Afterlife Bar, night.
Barom waved off the suit who had pitched him and finished his drink. A few more fixers drifted over with shards and smiles. He listened. None of the offers landed. Not big enough.
He turned to go. Neon washed his chrome as he stepped into the street.
His optics flashed a warning. The interface jumped, glitched, and froze. A spike of current detonated at the base of his skull and boiled through his frame. Control dropped out of his limbs like someone hit a pause key.
"Buzz."
A high-velocity round lanced the air and ripped into his right leg—tech sniper rifle. The prosthetic shredded; Barom toppled.

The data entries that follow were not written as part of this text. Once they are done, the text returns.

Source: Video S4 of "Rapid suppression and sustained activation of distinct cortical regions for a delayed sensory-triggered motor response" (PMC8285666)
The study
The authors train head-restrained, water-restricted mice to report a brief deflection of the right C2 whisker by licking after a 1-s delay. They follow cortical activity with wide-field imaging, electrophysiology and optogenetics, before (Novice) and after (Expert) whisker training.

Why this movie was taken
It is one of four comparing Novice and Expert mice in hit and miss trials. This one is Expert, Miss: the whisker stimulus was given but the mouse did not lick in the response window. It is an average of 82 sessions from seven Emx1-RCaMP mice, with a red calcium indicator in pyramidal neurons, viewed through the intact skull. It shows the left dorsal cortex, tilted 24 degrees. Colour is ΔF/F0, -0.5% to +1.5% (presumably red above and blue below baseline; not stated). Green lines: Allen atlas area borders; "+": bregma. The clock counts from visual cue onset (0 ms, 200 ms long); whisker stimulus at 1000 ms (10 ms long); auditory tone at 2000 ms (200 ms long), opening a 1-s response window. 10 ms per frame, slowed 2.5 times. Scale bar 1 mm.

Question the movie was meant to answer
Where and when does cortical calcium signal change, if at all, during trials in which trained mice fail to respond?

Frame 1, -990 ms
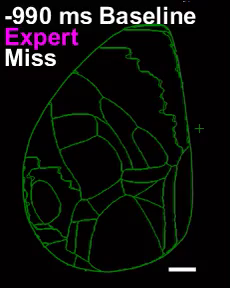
Pyramidal neurons of the left dorsal cortex are at their pre-trial reference level: every area, from frontal motor cortex to the visual areas at the back, sits near zero ΔF/F0 at -990 ms, with no patch standing out. This does not mean the neurons are silent. ΔF/F0 hides ongoing firing, and averaging 82 sessions cancels fluctuations not locked to the trial.

RCaMP in these excitatory cells brightens as calcium enters during spiking and synaptic drive, so each pixel reports pooled local population activity, somewhat delayed and prolonged relative to the spikes. The map includes primary visual cortex posteriorly, auditory cortex at the lateral edge, the barrel field in between, and motor areas in front. Input from the right C2 whisker crosses in the brainstem and reaches the left barrel cortex through thalamus. In other work, activity then spreads to secondary somatosensory and whisker motor cortex, and frontal areas such as the anterolateral motor cortex help hold and release a planned lick.

The coming visual cue, whisker deflection and tone will therefore probe successive sensory routes. Because these trained mice will not lick, the test is whether the whisker signal fails early, fails to spread frontally, or arrives without becoming a lick plan.

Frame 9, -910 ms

His body's recovery kicked hard. He clawed back a sliver of command and tried to trigger Sandevistan.
Two combat specialists came in behind him and killed the attempt. Twin shotgun barrels were already parked against his hands. Close-range blasts hit with ugly kinetic weight. Both hands went dead metal.
Everything he prized stopped working in seconds.

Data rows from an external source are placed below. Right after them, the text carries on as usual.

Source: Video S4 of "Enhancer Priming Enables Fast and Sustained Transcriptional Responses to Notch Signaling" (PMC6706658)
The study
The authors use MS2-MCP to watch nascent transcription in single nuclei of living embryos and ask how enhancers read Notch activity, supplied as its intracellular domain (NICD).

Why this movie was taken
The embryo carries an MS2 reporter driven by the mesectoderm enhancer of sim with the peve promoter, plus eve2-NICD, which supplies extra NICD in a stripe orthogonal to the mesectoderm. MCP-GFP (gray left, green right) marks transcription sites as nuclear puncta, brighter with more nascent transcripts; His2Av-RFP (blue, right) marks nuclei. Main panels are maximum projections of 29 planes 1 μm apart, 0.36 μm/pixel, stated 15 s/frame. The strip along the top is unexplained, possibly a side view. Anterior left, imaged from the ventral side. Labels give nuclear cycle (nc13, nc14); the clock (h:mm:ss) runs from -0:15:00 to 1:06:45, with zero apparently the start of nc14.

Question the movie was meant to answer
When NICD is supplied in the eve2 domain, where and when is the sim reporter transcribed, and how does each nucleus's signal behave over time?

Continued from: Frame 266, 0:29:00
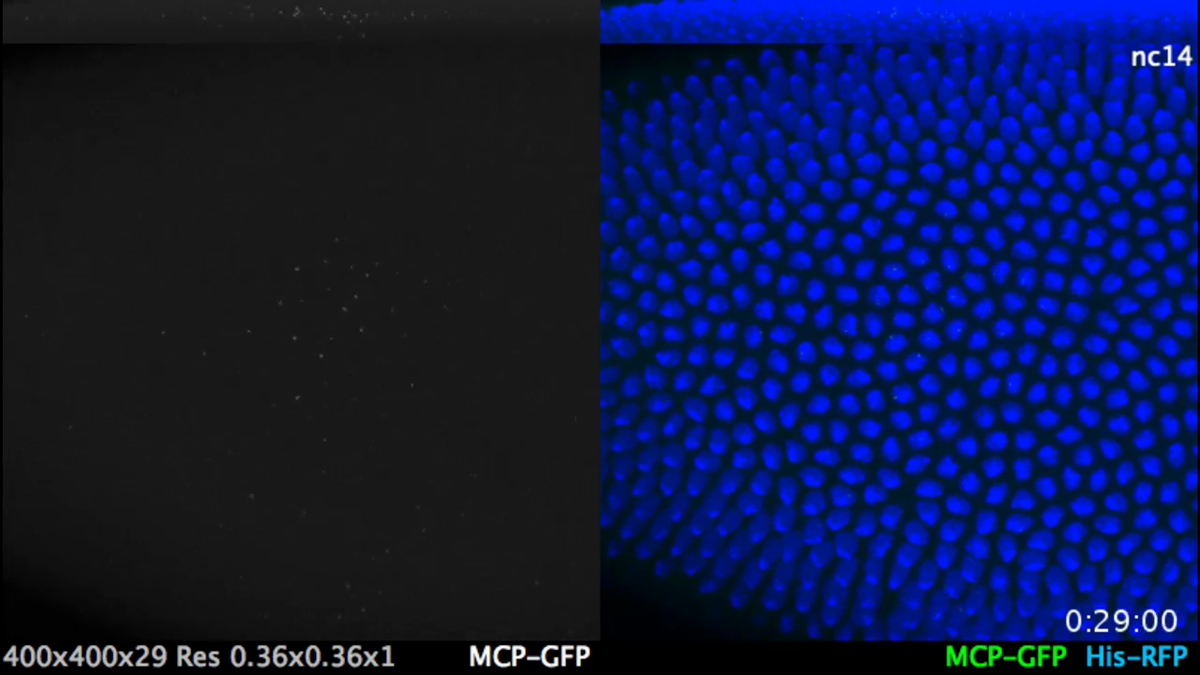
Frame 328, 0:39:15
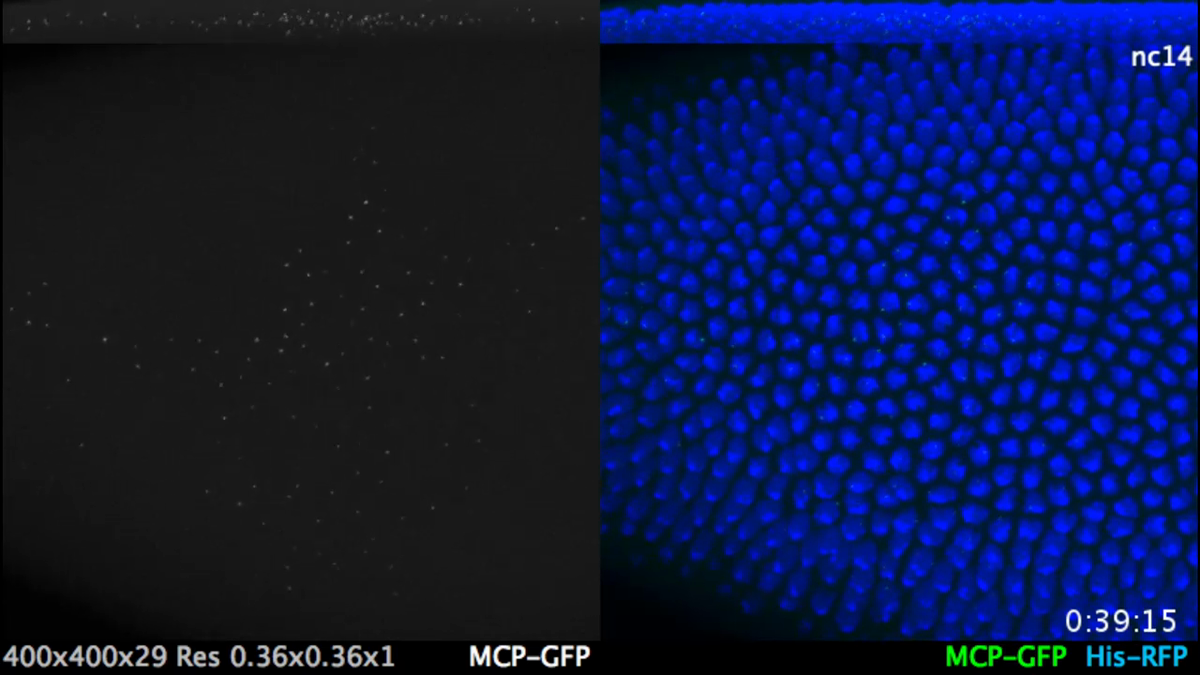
The *sim* reporter is now resolving into two crossing territories, matching two NICD sources. MCP-GFP puncta fill out a broad band reaching toward both flanks, as expected for eve2-NICD, although many nuclei inside it remain silent. From about 32:30, puncta also appeared anterior to the band, then posterior to it; by 39:15 they trace a sparse, oblique, gappy row through it. This is probably one mesectoderm row, answering endogenous Notch, and supports that reading for some earlier outliers.

The earliest lasting loci lay at this row or within about 25 μm on one side of it, and preceded most of the row, so extra NICD advances activation there. On that side loci are brighter and often stay on for ten minutes or more. On the other side they are no fewer but about a third dimmer, and most are followed for only some four minutes at a time. NICD alone therefore does not set the response; the two sides probably differ in Dorsal, Twist or Snail, and nuclei turned away by the embryo's curvature may look dimmer. The mesodermal side cannot yet be identified, so Snail repression remains untested.

Nuclei change little, and no ventral furrow is visible.

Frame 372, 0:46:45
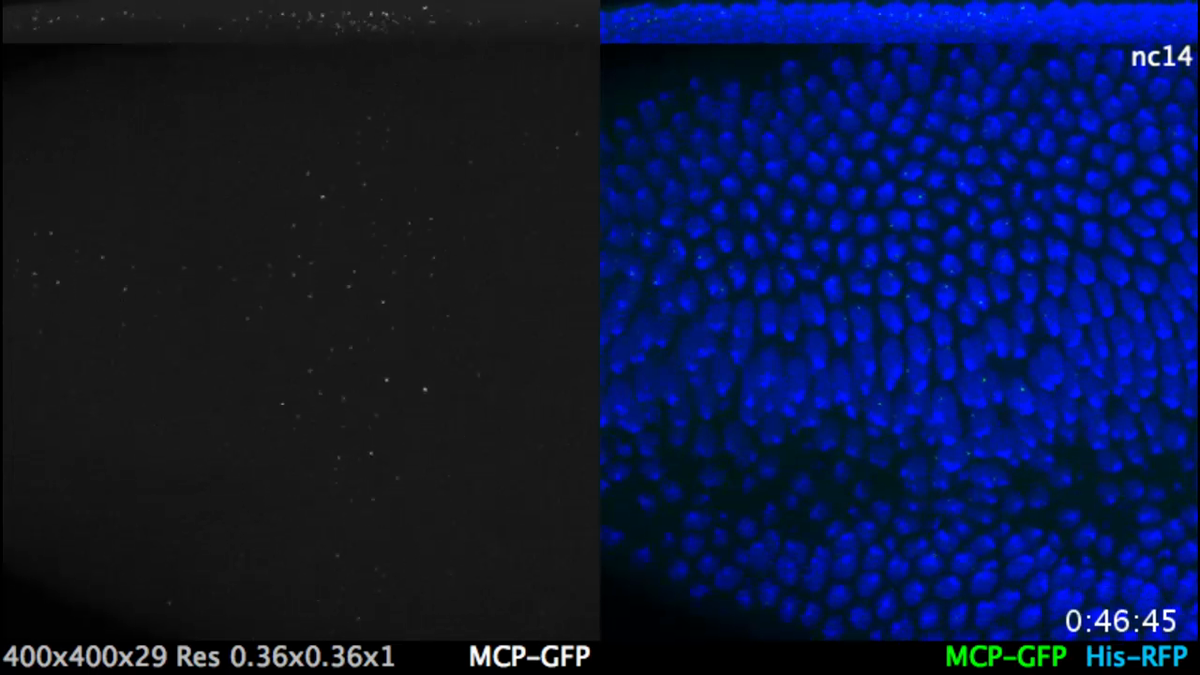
The embryo has begun gastrulating: an invagination running along the anteroposterior axis, most likely the ventral furrow, has opened on one flank. A gap among the nuclei appears anteriorly by about 43:00 and extends posteriorly by 46:45. His2Av-RFP nuclei beside it look stretched or tilted toward it, while rounder nuclei lie beyond. Known work attributes this folding to Twist- and Snail-driven apical myosin contraction. The whole sheet, including the *sim* row, also shifts away from the furrow, so the embryo is probably rolling too.

The mesoderm should therefore lie between the row and the furrow. There the eve2 band is well populated: around 43:00 some twenty-odd MCP-GFP puncta fill it, in roughly a third of its nuclei, and a bright pair persists to 46:45. This is the side with the dimmer, briefer loci. Snail is not imaged, but extra NICD evidently drives *sim* in presumptive mesoderm, at reduced strength. That is specific to this pairing: *sim* or m5/m8 embryos without eve2-NICD show nothing there, and an m5/m8 embryo with eve2-NICD has a band that stops at the row. Light-induced NICD likewise turns on *sim* in mesoderm with Snail present [PMC12898112]. Brightening of the pair could mean stronger transcription or a better view. The gappy row also persists into folding.

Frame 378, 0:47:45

Sandevistan finally spun up, but all it did was speed the helpless writhing. He dragged his head up and saw the suit from the Afterlife standing over him.

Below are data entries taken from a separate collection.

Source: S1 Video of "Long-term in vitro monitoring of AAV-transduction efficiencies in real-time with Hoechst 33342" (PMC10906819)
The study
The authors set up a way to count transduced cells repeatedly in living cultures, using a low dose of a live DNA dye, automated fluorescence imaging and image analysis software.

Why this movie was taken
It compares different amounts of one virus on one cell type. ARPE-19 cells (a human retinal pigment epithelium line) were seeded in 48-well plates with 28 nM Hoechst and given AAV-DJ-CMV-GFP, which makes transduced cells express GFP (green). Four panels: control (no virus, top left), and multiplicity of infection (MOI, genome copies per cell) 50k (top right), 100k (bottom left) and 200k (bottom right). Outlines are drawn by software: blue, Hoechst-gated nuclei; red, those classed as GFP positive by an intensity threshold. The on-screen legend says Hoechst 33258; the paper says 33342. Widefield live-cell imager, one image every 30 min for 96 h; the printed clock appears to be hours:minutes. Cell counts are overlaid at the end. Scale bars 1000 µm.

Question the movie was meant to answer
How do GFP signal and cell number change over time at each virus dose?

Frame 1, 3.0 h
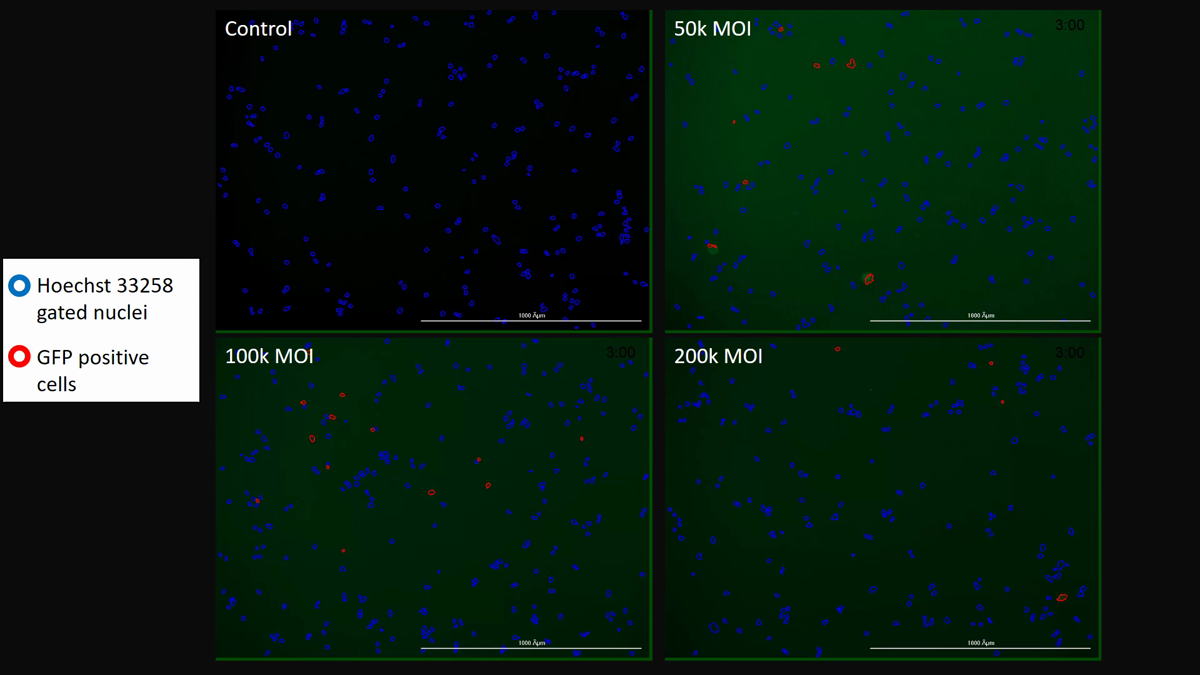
ARPE-19 cells are human retinal pigment epithelial cells that attach, spread and divide toward a monolayer. AAV-DJ, an engineered hybrid capsid, is known from other work to bind the cell surface, enter by endocytosis, travel to the nucleus and uncoat there. Its single-stranded genome must normally become double-stranded before the CMV promoter can drive GFP, and the protein must then fold and accumulate, so a delay of many hours is expected. The genomes mostly remain episomal, so division should dilute them. Hoechst binds DNA in every nucleus, which lets the experiment follow both the transduced fraction and any cost of the virus dose to cell number.

At 3 h the cultures are sparse: nuclei lie singly or in small groups with wide gaps, at broadly similar density in all four wells, leaving room to proliferate. Transduction has not convincingly begun. The software calls only a handful of objects GFP positive in each virus well and none in the control, and the calls do not rise with dose, being most numerous at 100k. Many are tiny or irregular and almost none contains bright signal, so they are probably autofluorescent debris or threshold errors. The diffuse haze, strongest at 50k, is background rather than cellular GFP.

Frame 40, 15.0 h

"You slipped something in that shard." Barom's voice jittered at high speed. "I'll kill you for it."
The ambush virus had ridden the shard at insertion. It burned his systems, stole his window to counter, and left him half-locked before he could even move.
"Target experimental subject secured. Requesting evac," the suit said into his comm, ignoring him.
The two heavies hauled Barom up by the shoulders. A hover AV settled to the curb. The red Arasaka sigil stared down at him from the fuselage, bright and certain.
"You're Arasaka. Why me?"
He could not connect the dots; he had never worked with Arasaka. The answer sat elsewhere. His ripperdoc had already sold everything: the injection, the parts list, the weapons map. Arasaka had one vial of the serum's base compound without knowing where it came from. Until they found the source, scarcity ruled. A living subject who had taken it was too valuable to pass.
Barom, the only known injected subject, was inevitable.
They strapped him into the AV and lifted. Afterlife's floor stared up, full of mercs who had watched the snatch and had nothing to say while Arasaka hovered six meters away.
"Arasaka gets bolder by the day," someone spat when the AV finally banked away. "They really came into the Afterlife to grab a guy. Think we're soft?"
That same man would not have raised his voice if the team had stayed. It sounded sad because it was true.
"What did he do to rate that kind of pull?"
Maine's crew stepped out in time to catch the last of it.
"Maybe his last job crossed Arasaka," someone said.
"Who knows?"
It was entertaining as long as it was not their problem. They broke up and headed out.
…
Rebecca weighed her options. She had not pinged Rocky in two days. She knew he was on a contract, so she had not called. He had not called either. Hard to tell when he would be free.
Sending an email was not her style. It was late, and she had time. If he had finished, the clinic would be open. She decided to swing by and check.
…
In the clinic, Rocky was building a batch of serum.
"L, the ICE scaffold for your data fortress is in. It still needs polish," Lucy said over the line.
"Good work. Thanks, Lucy."
She was wiring the small server stack in her apartment, turning his idea into a footprint on the net. If you want a company, you need a data fortress. They were not there yet, but a minimal box would help him move.
The clinic buzzed with a visitor request.
"Lucy, someone's at the door. I'll call you back."
"Okay."
The run did not demand his hands every second; he could still take walk-ins. He cut the call, pulled the front cam, and frowned.
A man in a suit waited at the door—unfamiliar face. Agency posture, he did not bother hiding.
Trouble had found him, faster than he liked.
He had known this day would come the minute he put Advanced Soldier Serum into the market. Stimulants were one thing. A drug that raised physical capacity, sped reactions, and deepened chrome tolerance was another. The corps would come.
He could not hide. He could only wish for more time to stack leverage.
He steadied his breathing, walked over, and opened the clinic door.